(Saved entries)
★ ★ ★

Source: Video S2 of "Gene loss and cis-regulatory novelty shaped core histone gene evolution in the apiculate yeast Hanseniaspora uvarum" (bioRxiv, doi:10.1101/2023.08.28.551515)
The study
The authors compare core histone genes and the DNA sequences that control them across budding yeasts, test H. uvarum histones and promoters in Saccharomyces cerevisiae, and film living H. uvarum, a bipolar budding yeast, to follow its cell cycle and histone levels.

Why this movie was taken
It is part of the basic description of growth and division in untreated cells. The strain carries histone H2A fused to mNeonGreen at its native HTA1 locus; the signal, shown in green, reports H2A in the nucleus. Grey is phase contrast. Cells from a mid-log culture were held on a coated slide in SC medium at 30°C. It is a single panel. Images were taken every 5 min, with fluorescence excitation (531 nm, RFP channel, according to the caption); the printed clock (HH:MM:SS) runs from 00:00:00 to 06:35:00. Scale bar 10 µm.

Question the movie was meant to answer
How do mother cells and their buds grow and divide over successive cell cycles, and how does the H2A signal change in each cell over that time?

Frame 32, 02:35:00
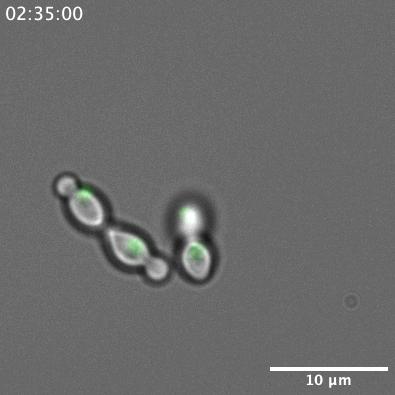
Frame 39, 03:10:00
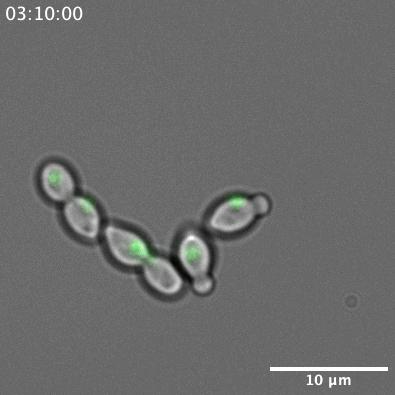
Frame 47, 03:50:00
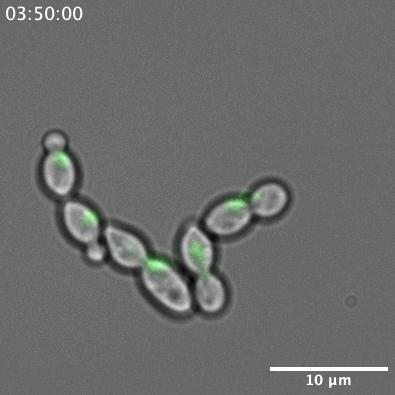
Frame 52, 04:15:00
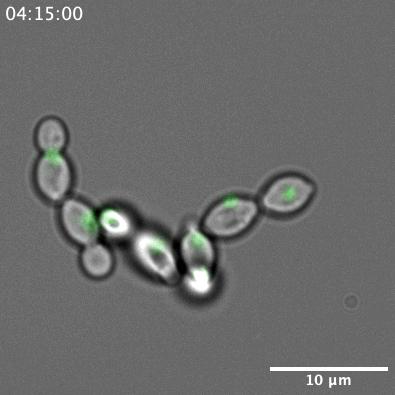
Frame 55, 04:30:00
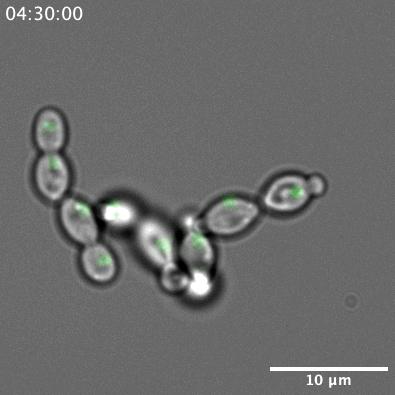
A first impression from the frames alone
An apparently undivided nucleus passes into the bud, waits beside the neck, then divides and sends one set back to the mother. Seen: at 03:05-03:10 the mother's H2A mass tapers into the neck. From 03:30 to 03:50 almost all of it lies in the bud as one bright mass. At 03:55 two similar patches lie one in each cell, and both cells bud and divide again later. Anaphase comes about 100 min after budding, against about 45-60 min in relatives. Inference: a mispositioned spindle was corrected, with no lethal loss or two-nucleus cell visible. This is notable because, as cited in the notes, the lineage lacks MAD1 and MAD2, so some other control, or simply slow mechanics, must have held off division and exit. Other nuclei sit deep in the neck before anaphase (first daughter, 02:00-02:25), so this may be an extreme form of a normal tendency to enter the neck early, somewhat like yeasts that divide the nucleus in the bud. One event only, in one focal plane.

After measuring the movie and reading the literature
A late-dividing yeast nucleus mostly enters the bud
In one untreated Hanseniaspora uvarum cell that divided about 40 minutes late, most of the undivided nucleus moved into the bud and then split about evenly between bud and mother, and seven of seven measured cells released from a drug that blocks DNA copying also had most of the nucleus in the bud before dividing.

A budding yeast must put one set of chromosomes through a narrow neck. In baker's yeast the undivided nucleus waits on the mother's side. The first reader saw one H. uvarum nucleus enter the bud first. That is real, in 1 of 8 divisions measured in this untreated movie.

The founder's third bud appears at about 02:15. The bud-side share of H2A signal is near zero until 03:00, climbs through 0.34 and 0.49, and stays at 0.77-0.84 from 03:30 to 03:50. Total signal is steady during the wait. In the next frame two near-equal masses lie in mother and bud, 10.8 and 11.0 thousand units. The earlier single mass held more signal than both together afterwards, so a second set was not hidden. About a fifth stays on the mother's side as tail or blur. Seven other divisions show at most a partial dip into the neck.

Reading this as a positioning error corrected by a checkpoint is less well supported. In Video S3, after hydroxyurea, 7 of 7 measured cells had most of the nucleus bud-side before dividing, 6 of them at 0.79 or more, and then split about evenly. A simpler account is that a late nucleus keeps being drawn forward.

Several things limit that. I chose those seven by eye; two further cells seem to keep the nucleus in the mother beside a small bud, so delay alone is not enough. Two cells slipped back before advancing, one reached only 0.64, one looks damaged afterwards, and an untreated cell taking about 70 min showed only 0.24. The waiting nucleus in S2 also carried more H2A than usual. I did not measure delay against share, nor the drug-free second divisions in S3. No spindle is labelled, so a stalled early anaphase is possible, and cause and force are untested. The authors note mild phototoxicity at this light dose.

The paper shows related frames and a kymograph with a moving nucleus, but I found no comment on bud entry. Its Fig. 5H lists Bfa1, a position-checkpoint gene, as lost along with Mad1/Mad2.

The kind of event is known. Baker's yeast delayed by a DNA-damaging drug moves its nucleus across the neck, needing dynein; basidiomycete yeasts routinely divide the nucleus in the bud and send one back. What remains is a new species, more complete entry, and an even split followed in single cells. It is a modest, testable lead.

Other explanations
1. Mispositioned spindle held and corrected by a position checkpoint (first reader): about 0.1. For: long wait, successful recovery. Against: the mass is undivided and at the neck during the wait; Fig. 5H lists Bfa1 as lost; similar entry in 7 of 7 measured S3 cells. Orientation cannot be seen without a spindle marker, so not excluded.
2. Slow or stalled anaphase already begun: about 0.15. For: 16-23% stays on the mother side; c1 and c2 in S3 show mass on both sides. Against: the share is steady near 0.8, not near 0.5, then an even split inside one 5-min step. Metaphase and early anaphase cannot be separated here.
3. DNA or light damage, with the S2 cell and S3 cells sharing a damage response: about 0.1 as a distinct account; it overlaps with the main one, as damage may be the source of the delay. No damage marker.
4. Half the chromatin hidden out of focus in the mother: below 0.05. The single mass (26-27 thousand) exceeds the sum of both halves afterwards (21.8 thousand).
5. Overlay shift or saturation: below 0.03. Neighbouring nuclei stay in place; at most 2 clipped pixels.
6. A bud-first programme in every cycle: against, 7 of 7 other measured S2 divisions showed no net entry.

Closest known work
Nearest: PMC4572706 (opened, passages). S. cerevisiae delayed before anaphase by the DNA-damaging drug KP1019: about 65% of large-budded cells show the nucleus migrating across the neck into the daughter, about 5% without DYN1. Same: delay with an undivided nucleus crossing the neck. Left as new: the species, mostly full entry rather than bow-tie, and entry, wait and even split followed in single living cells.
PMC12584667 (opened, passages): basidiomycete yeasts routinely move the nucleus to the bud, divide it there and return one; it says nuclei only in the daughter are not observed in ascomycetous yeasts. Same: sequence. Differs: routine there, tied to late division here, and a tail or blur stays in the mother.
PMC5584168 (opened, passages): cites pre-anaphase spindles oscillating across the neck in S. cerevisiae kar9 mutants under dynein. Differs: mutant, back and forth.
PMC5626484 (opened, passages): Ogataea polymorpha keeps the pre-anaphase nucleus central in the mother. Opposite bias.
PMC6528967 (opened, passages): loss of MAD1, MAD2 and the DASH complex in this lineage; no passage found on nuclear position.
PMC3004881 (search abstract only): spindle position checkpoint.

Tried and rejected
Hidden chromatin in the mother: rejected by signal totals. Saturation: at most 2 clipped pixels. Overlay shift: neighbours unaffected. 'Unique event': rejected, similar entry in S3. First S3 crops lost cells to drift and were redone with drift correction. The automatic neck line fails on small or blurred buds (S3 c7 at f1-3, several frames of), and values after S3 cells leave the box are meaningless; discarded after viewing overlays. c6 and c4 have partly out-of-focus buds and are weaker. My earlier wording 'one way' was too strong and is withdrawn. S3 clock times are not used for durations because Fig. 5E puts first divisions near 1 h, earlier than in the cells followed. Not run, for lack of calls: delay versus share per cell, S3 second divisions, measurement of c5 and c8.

★ ★ ★

Work item → Lines from the beginning of the data above through the line containing "Why this movie was taken" are to be returned exactly, and no others.

Exercise result →
Source: Video S2 of "Gene loss and cis-regulatory novelty shaped core histone gene evolution in the apiculate yeast Hanseniaspora uvarum" (bioRxiv, doi:10.1101/2023.08.28.551515)
The study
The authors compare core histone genes and the DNA sequences that control them across budding yeasts, test H. uvarum histones and promoters in Saccharomyces cerevisiae, and film living H. uvarum, a bipolar budding yeast, to follow its cell cycle and histone levels.

Why this movie was taken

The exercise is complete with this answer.